● **What to produce**
Leave out the pictures and reproduce all of the data exactly.

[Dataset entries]
=== Section Start ===
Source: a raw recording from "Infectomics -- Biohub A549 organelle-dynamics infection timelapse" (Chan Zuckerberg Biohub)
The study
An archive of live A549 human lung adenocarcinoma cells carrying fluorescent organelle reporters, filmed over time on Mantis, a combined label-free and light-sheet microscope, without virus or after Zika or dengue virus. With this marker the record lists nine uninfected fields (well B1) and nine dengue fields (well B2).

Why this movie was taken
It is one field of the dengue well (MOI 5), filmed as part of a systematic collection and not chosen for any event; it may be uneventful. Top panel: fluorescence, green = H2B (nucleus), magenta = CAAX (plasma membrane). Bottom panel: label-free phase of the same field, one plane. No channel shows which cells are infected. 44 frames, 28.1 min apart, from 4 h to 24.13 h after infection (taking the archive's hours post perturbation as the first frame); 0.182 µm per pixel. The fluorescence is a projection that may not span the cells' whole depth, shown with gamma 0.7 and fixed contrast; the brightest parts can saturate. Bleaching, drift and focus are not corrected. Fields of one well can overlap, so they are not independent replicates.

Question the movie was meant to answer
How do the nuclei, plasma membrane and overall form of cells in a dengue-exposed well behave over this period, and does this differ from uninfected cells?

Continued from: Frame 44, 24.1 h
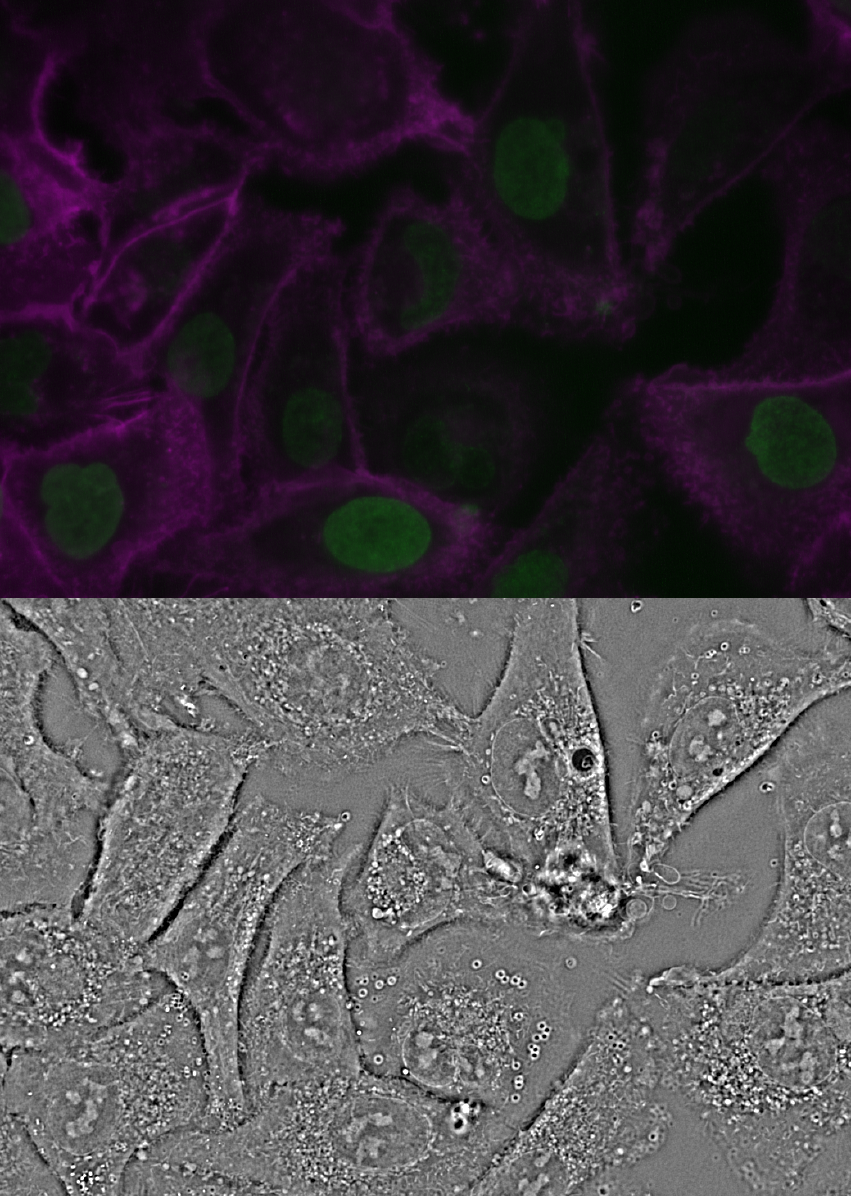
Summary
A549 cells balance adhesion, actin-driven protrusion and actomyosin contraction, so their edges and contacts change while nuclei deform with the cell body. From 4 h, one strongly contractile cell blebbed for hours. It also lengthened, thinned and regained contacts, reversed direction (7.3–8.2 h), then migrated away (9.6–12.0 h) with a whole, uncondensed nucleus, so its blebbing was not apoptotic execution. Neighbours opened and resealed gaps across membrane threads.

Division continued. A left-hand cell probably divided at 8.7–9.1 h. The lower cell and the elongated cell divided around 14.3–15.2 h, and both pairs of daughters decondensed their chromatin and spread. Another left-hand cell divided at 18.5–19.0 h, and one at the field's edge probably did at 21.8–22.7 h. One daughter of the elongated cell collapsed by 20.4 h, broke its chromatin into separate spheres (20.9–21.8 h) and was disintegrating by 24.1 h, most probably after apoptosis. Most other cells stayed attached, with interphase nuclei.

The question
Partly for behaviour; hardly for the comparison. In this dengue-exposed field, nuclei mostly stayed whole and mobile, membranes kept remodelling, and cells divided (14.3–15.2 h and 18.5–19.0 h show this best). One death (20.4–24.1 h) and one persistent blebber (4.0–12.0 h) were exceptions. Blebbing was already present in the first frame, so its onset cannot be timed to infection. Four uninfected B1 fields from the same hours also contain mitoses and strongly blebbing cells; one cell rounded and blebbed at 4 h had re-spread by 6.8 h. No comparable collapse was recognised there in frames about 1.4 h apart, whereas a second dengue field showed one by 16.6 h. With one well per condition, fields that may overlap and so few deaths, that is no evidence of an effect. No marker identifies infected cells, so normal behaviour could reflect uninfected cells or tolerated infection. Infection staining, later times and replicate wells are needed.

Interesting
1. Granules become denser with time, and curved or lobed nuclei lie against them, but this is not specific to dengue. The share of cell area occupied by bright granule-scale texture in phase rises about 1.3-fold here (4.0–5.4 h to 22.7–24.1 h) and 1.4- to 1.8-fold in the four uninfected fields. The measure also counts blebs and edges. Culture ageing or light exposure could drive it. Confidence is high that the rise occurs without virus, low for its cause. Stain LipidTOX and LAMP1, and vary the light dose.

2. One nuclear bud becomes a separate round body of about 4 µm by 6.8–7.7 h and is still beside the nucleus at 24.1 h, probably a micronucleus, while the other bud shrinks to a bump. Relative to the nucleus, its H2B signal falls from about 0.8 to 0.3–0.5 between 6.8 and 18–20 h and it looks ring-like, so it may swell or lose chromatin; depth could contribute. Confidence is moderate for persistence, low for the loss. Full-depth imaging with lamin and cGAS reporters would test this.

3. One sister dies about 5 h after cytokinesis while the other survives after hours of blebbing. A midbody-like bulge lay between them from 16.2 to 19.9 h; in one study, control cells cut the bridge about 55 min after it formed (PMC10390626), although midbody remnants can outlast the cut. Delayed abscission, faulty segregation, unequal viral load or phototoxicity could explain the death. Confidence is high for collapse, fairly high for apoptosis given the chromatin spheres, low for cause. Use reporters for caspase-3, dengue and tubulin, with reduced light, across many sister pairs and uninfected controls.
=== Section End ===
● **Answer box**
Source: a raw recording from "Infectomics -- Biohub A549 organelle-dynamics infection timelapse" (Chan Zuckerberg Biohub)
The study
An archive of live A549 human lung adenocarcinoma cells carrying fluorescent organelle reporters, filmed over time on Mantis, a combined label-free and light-sheet microscope, without virus or after Zika or dengue virus. With this marker the record lists nine uninfected fields (well B1) and nine dengue fields (well B2).

Why this movie was taken
It is one field of the dengue well (MOI 5), filmed as part of a systematic collection and not chosen for any event; it may be uneventful. Top panel: fluorescence, green = H2B (nucleus), magenta = CAAX (plasma membrane). Bottom panel: label-free phase of the same field, one plane. No channel shows which cells are infected. 44 frames, 28.1 min apart, from 4 h to 24.13 h after infection (taking the archive's hours post perturbation as the first frame); 0.182 µm per pixel. The fluorescence is a projection that may not span the cells' whole depth, shown with gamma 0.7 and fixed contrast; the brightest parts can saturate. Bleaching, drift and focus are not corrected. Fields of one well can overlap, so they are not independent replicates.

Question the movie was meant to answer
How do the nuclei, plasma membrane and overall form of cells in a dengue-exposed well behave over this period, and does this differ from uninfected cells?

Continued from: Frame 44, 24.1 h
Summary
A549 cells balance adhesion, actin-driven protrusion and actomyosin contraction, so their edges and contacts change while nuclei deform with the cell body. From 4 h, one strongly contractile cell blebbed for hours. It also lengthened, thinned and regained contacts, reversed direction (7.3–8.2 h), then migrated away (9.6–12.0 h) with a whole, uncondensed nucleus, so its blebbing was not apoptotic execution. Neighbours opened and resealed gaps across membrane threads.

Division continued. A left-hand cell probably divided at 8.7–9.1 h. The lower cell and the elongated cell divided around 14.3–15.2 h, and both pairs of daughters decondensed their chromatin and spread. Another left-hand cell divided at 18.5–19.0 h, and one at the field's edge probably did at 21.8–22.7 h. One daughter of the elongated cell collapsed by 20.4 h, broke its chromatin into separate spheres (20.9–21.8 h) and was disintegrating by 24.1 h, most probably after apoptosis. Most other cells stayed attached, with interphase nuclei.

The question
Partly for behaviour; hardly for the comparison. In this dengue-exposed field, nuclei mostly stayed whole and mobile, membranes kept remodelling, and cells divided (14.3–15.2 h and 18.5–19.0 h show this best). One death (20.4–24.1 h) and one persistent blebber (4.0–12.0 h) were exceptions. Blebbing was already present in the first frame, so its onset cannot be timed to infection. Four uninfected B1 fields from the same hours also contain mitoses and strongly blebbing cells; one cell rounded and blebbed at 4 h had re-spread by 6.8 h. No comparable collapse was recognised there in frames about 1.4 h apart, whereas a second dengue field showed one by 16.6 h. With one well per condition, fields that may overlap and so few deaths, that is no evidence of an effect. No marker identifies infected cells, so normal behaviour could reflect uninfected cells or tolerated infection. Infection staining, later times and replicate wells are needed.

Interesting
1. Granules become denser with time, and curved or lobed nuclei lie against them, but this is not specific to dengue. The share of cell area occupied by bright granule-scale texture in phase rises about 1.3-fold here (4.0–5.4 h to 22.7–24.1 h) and 1.4- to 1.8-fold in the four uninfected fields. The measure also counts blebs and edges. Culture ageing or light exposure could drive it. Confidence is high that the rise occurs without virus, low for its cause. Stain LipidTOX and LAMP1, and vary the light dose.

2. One nuclear bud becomes a separate round body of about 4 µm by 6.8–7.7 h and is still beside the nucleus at 24.1 h, probably a micronucleus, while the other bud shrinks to a bump. Relative to the nucleus, its H2B signal falls from about 0.8 to 0.3–0.5 between 6.8 and 18–20 h and it looks ring-like, so it may swell or lose chromatin; depth could contribute. Confidence is moderate for persistence, low for the loss. Full-depth imaging with lamin and cGAS reporters would test this.

3. One sister dies about 5 h after cytokinesis while the other survives after hours of blebbing. A midbody-like bulge lay between them from 16.2 to 19.9 h; in one study, control cells cut the bridge about 55 min after it formed (PMC10390626), although midbody remnants can outlast the cut. Delayed abscission, faulty segregation, unequal viral load or phototoxicity could explain the death. Confidence is high for collapse, fairly high for apoptosis given the chromatin spheres, low for cause. Use reporters for caspase-3, dengue and tubulin, with reduced light, across many sister pairs and uninfected controls.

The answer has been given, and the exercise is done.